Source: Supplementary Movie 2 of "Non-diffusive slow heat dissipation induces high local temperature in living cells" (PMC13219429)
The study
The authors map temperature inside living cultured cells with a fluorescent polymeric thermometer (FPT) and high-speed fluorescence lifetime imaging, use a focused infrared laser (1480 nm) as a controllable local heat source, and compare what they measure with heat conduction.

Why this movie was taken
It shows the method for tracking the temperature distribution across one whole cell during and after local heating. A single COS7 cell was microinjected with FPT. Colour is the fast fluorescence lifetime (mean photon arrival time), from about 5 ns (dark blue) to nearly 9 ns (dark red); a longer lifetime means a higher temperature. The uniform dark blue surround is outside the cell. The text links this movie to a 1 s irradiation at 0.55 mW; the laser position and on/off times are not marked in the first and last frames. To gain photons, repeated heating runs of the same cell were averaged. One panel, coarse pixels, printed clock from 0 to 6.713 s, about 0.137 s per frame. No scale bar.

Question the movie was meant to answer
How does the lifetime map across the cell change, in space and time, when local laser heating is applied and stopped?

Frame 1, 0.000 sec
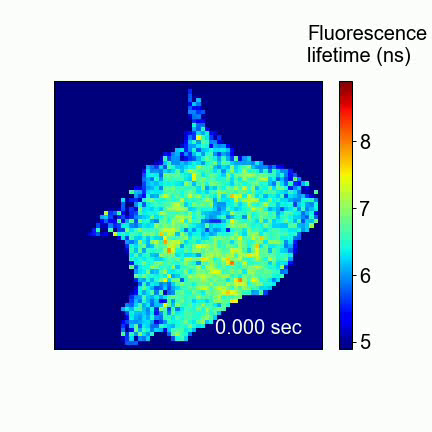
This is a single COS7 cell, a flat, spread fibroblast-like monkey kidney cell, with microinjected FPT reporting temperature from inside. In thermometers of this type, the polymer chain is extended and hydrated when cool, and water quenches its fluorophore; warming makes the chain shrink and shed water, so the lifetime lengthens (PMC4333297). Water absorbs the 1480 nm laser strongly, so the experiment can impose a brief local heat source and ask how heat spreads through the crowded cell interior and how it leaves. Conduction in water crosses tens of micrometres within milliseconds to tens of milliseconds, faster than one frame here. Crossing is not settling, though: if the beam heats a column of water, the surroundings could keep warming for a second or so, so a slow rise or decay would not by itself mean unusual heat flow.

The cell appears to be at its unheated baseline: most of the body reads about 6.3 to 7.2 ns, with no focal peak grading outward as a heat source would produce. Isolated long-lifetime pixels are probably photon noise. The thin margins and protrusions read shorter, about 5 to 6 ns, probably because little FPT there lets background weigh on the estimate rather than because they are colder. A small short-lifetime patch near the centre could reflect an organelle or local FPT environment; without a nuclear marker I cannot assign it. Heating should therefore be judged against each region's own baseline.

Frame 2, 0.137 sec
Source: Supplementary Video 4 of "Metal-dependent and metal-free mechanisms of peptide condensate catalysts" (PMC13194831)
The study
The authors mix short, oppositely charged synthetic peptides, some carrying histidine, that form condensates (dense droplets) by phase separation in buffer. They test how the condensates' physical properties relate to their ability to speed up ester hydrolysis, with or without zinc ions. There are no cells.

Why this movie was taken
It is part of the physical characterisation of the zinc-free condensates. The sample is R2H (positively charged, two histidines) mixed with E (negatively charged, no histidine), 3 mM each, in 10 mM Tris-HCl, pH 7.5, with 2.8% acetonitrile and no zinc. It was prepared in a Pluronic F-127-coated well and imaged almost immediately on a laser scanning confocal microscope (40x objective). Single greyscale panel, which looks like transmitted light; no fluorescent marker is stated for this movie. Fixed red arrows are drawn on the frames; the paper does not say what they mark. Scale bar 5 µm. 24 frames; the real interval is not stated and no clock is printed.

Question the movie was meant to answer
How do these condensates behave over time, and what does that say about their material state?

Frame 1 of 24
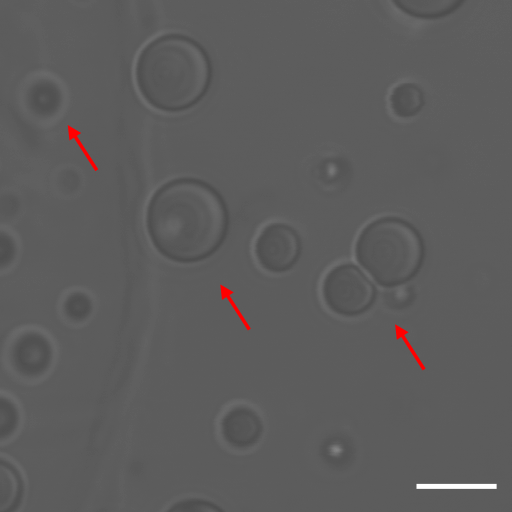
These droplets are a peptide-rich liquid-like phase that has separated from dilute buffer. Positively charged R2H and negatively charged E most likely attract one another through many weak, reversible contacts, and release of small ions typically helps drive such demixing. Histidine side chains are mostly uncharged at pH 7.5, so they can act as the catalytic groups in ester hydrolysis while arginine-like positive charge probably does most of the binding to E. No zinc is present to cross-link the histidines.

The movie tests material state: if the peptides can rearrange, touching droplets should merge and round up under interfacial tension, whereas a gel or solid would stick and keep its shape.

At this point the sample is a dispersed population, with contrast coming from the dense phase's higher refractive index. Isolated droplets have smooth, circular outlines up to about 5 µm across, as expected when interfacial tension sets shape. Blurred ones lie at other heights, so they may still be suspended. Two droplets of roughly 3 and 4 µm press together along a flattened boundary, with a smaller one beside them. They have not merged; a thin film of buffer may still separate them, or they may overlap in depth. Roundness alone does not prove fluidity; fusion and relaxation would.

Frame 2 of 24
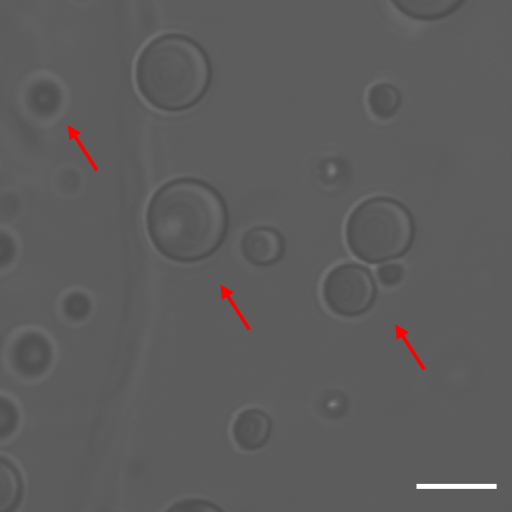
The droplets are diffusing and rearranging, but no pair has fused. The roughly 4 µm droplet has shifted about 1.4 µm around its 3 µm neighbour, which stayed in place, and the flat boundary between them has shrunk to a near-point contact. Both outlines there are round again, so the earlier flattening was either a reversible deformation or partial overlap in depth. Contact without merging, followed by easy sliding, argues against sticky adhesion between these two and fits a remaining buffer film, perhaps helped by charge at the droplet surfaces. The smallest droplet has come into focus, so it changed height, and now touches or nearly touches both.

Several free droplets moved a micrometre or more in different directions, which suggests Brownian motion rather than bulk flow. One of them moved closer to a 5 µm droplet. The largest droplets barely moved, probably because they rest on or are held by the well floor. Fluidity is still untested.

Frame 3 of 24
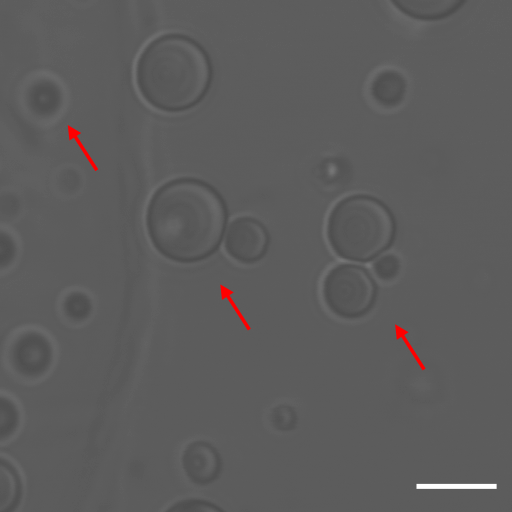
The 2.5 µm droplet has now drifted about 1 µm and met the 5 µm droplet, starting a second fusion test. Both keep separate outlines along the contact and no neck has opened, so a buffer film probably still has to drain, or the two overlap slightly in depth.

In the cluster, the 4 µm droplet has slid about 1.2 µm back over its stationary 3 µm neighbour, while the smallest stays lodged beside the junction. The larger one's edge looks straighter where it faces these two, which may be soft deformation or overlap. Repeated sliding without merging supports the idea of weak adhesion and a delayed fusion step.

Several mobile droplets, including two lower ones that travelled 3–4 µm, moved the same general way. Local flow therefore probably adds to Brownian motion, which my last note favoured alone. One droplet moved differently and changed focus, while the largest stayed put, consistent with being held at the floor. Fluidity remains undecided.

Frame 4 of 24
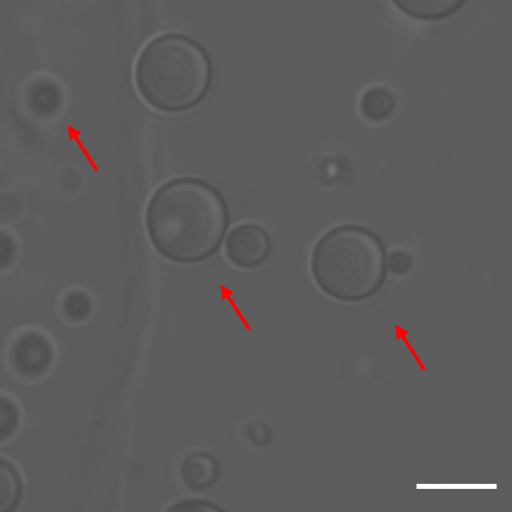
The first pair has fused, and the product has already relaxed to a sphere, so the peptide-rich phase flows like a liquid. The roughly 4.1 and 3.3 µm droplets are replaced by a single round one of about 4.6 µm, close to the 4.7 µm expected if two spheres pooled their volume. The film between them probably ruptured and opened a neck, which interfacial tension then widened while R2H and E exchanged partners. Neck and relaxation both fell between frames. A gel should have kept a dumbbell shape; with the interval unknown, viscosity cannot be estimated.

The slow step therefore seems to be film drainage and rupture, since contact lasted several frames. The merged centre lies about 1 µm nearer the formerly stationary droplet than volume weighting predicts, reflecting either anchoring of that droplet or the local drift also carrying free droplets.

The smallest neighbour still touches the product unfused, and the 2.5 µm droplet has slid slightly along its 5 µm partner without merging.

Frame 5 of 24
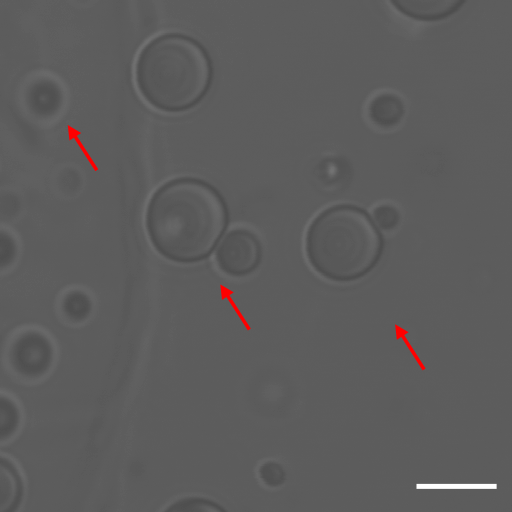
A second coalescence has very probably happened, this time at the edge of the field. The 2.3 µm droplet that had come within a fraction of a micrometre of a large stationary one is gone, and the large droplet's visible cap has widened by roughly a tenth with its crown slightly higher, about what adding that volume to a droplet near 5 µm should give. The outline is already smooth, so the dense phase again flowed and rounded up within one frame interval. The contact itself fell between frames, and most of the droplet lies outside the view.

The earlier fusion product and its small neighbour are travelling as a pair: the 4.6 µm product shifted about 1.2 µm, and the 1.6 µm droplet swung roughly 30° around it at an unchanged centre spacing. The product is therefore not firmly anchored to the coated floor, which weakens the anchoring explanation in my last note. Its edge is straighter where the small droplet presses on it, so a buffer film may be thinning there, though partial overlap in depth would look similar.

The 2.5 µm droplet also slid along its stationary 5 µm partner, and their centres moved about 0.3 µm closer. The boundary between them is flattened but persists, so fusion there still appears limited by film drainage.

Several blurred droplets have stayed still, so they are probably held at another height rather than suspended.

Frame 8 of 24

----------

**Task**: Work from the entries above. Set down exactly and only the lines from the line with "The smallest neighbour" to the line with "A second coalescence", both included, and leave the pictures out.

**Response box**:
The smallest neighbour still touches the product unfused, and the 2.5 µm droplet has slid slightly along its 5 µm partner without merging.

Frame 5 of 24
A second coalescence has very probably happened, this time at the edge of the field. The 2.3 µm droplet that had come within a fraction of a micrometre of a large stationary one is gone, and the large droplet's visible cap has widened by roughly a tenth with its crown slightly higher, about what adding that volume to a droplet near 5 µm should give. The outline is already smooth, so the dense phase again flowed and rounded up within one frame interval. The contact itself fell between frames, and most of the droplet lies outside the view.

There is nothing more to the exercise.